== Input for this task
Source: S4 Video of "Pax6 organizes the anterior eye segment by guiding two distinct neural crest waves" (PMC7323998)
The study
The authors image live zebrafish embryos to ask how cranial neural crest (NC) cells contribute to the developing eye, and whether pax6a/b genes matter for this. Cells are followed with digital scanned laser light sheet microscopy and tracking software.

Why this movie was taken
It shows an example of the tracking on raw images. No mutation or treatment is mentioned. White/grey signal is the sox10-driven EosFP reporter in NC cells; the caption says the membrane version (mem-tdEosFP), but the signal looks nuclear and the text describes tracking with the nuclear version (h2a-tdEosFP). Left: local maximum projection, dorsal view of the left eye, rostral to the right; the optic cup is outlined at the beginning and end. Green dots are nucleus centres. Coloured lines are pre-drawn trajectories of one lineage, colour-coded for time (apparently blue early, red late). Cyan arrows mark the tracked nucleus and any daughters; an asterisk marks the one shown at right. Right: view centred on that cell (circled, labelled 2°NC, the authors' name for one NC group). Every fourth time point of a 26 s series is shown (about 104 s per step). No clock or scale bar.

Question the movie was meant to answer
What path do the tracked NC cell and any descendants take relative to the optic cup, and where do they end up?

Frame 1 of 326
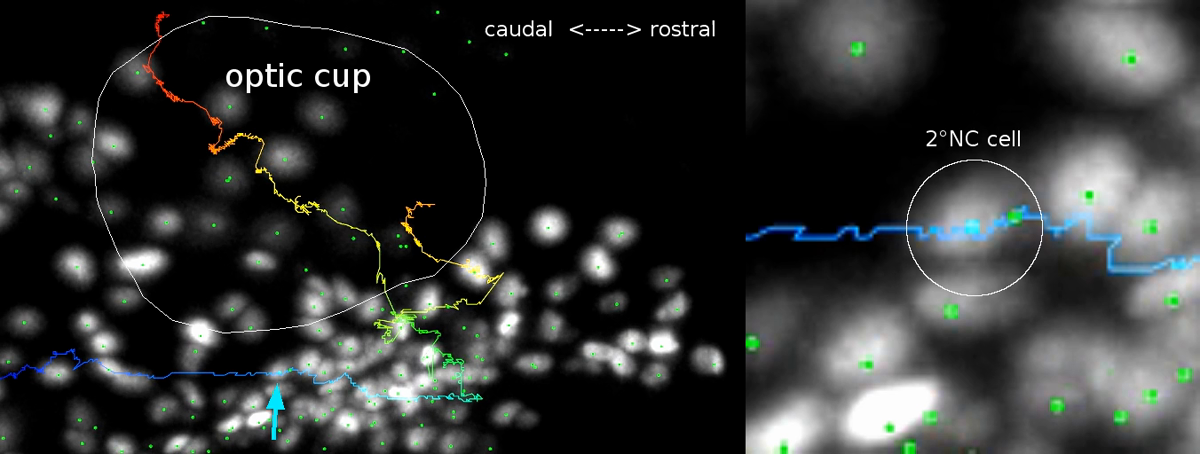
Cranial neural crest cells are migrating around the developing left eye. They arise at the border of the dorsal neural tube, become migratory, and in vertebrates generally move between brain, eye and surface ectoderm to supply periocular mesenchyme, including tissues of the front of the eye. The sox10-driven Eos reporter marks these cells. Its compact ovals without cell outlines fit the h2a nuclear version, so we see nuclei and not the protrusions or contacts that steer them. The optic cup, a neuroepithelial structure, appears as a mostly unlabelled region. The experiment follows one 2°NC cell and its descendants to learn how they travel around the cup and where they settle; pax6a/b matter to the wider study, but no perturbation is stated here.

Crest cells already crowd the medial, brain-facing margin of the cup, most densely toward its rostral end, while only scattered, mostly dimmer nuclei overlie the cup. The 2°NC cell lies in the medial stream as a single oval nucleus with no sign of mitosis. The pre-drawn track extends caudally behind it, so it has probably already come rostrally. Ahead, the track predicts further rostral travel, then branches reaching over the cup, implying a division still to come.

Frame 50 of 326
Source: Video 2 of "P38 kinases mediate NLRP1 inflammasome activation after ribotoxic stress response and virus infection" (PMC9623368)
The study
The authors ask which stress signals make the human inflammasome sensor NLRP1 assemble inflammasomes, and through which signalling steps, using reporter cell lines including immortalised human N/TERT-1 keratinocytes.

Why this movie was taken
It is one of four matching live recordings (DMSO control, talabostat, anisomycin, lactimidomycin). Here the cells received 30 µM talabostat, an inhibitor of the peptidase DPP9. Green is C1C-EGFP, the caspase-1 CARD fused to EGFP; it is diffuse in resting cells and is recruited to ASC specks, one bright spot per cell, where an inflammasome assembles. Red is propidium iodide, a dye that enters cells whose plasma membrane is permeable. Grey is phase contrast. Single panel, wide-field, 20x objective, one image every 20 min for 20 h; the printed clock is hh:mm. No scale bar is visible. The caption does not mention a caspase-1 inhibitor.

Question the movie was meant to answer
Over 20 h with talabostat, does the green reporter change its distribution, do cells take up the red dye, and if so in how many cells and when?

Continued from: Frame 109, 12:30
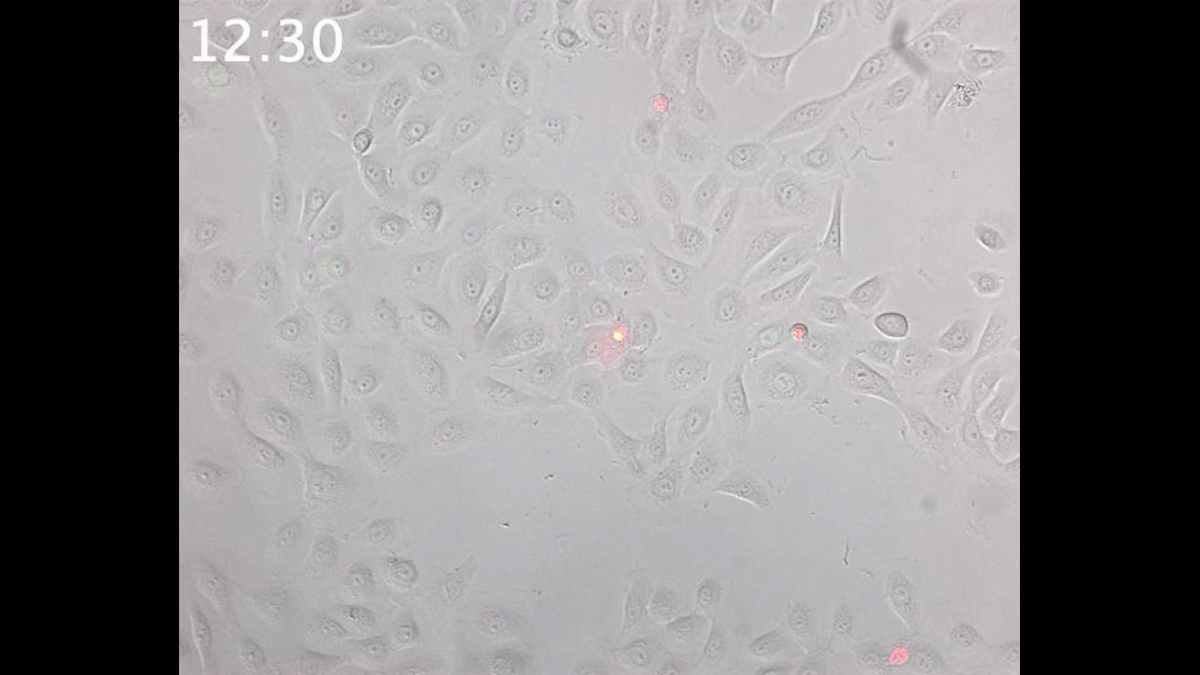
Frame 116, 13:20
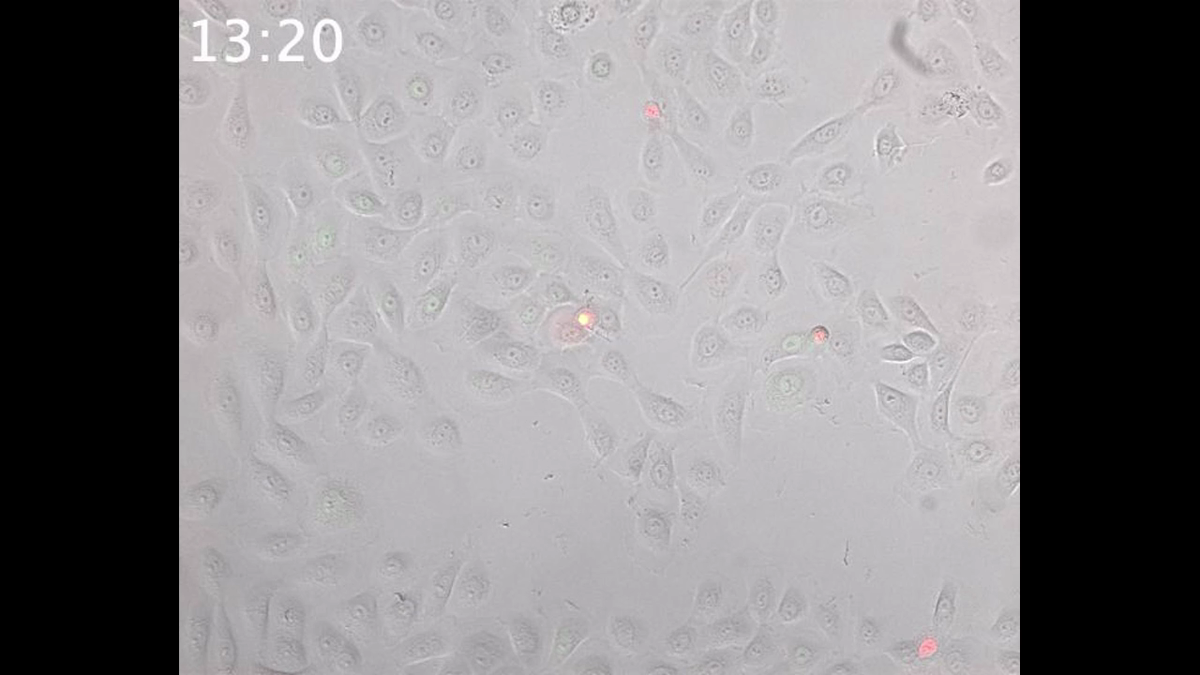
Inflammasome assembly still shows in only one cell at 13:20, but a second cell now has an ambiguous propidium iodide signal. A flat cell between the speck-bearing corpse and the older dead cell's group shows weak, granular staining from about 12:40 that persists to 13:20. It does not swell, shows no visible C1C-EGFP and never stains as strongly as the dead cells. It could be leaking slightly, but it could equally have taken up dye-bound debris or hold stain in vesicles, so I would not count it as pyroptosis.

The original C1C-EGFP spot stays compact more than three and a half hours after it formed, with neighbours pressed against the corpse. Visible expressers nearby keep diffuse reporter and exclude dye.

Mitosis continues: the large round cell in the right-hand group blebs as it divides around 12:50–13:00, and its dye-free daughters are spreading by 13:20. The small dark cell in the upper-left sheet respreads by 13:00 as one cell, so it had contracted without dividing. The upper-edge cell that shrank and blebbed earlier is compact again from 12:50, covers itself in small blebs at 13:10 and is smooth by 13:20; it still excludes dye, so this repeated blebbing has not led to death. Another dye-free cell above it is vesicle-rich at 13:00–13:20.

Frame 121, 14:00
====
■ Required work ■
I'd like the lines above from the one with "Frame 50 of 326" up to and including the one with "Continued from: Frame 109, 12:30" copied exactly, with no other lines.

■ Result of the exercise ■
Frame 50 of 326
Source: Video 2 of "P38 kinases mediate NLRP1 inflammasome activation after ribotoxic stress response and virus infection" (PMC9623368)
The study
The authors ask which stress signals make the human inflammasome sensor NLRP1 assemble inflammasomes, and through which signalling steps, using reporter cell lines including immortalised human N/TERT-1 keratinocytes.

Why this movie was taken
It is one of four matching live recordings (DMSO control, talabostat, anisomycin, lactimidomycin). Here the cells received 30 µM talabostat, an inhibitor of the peptidase DPP9. Green is C1C-EGFP, the caspase-1 CARD fused to EGFP; it is diffuse in resting cells and is recruited to ASC specks, one bright spot per cell, where an inflammasome assembles. Red is propidium iodide, a dye that enters cells whose plasma membrane is permeable. Grey is phase contrast. Single panel, wide-field, 20x objective, one image every 20 min for 20 h; the printed clock is hh:mm. No scale bar is visible. The caption does not mention a caspase-1 inhibitor.

Question the movie was meant to answer
Over 20 h with talabostat, does the green reporter change its distribution, do cells take up the red dye, and if so in how many cells and when?

Continued from: Frame 109, 12:30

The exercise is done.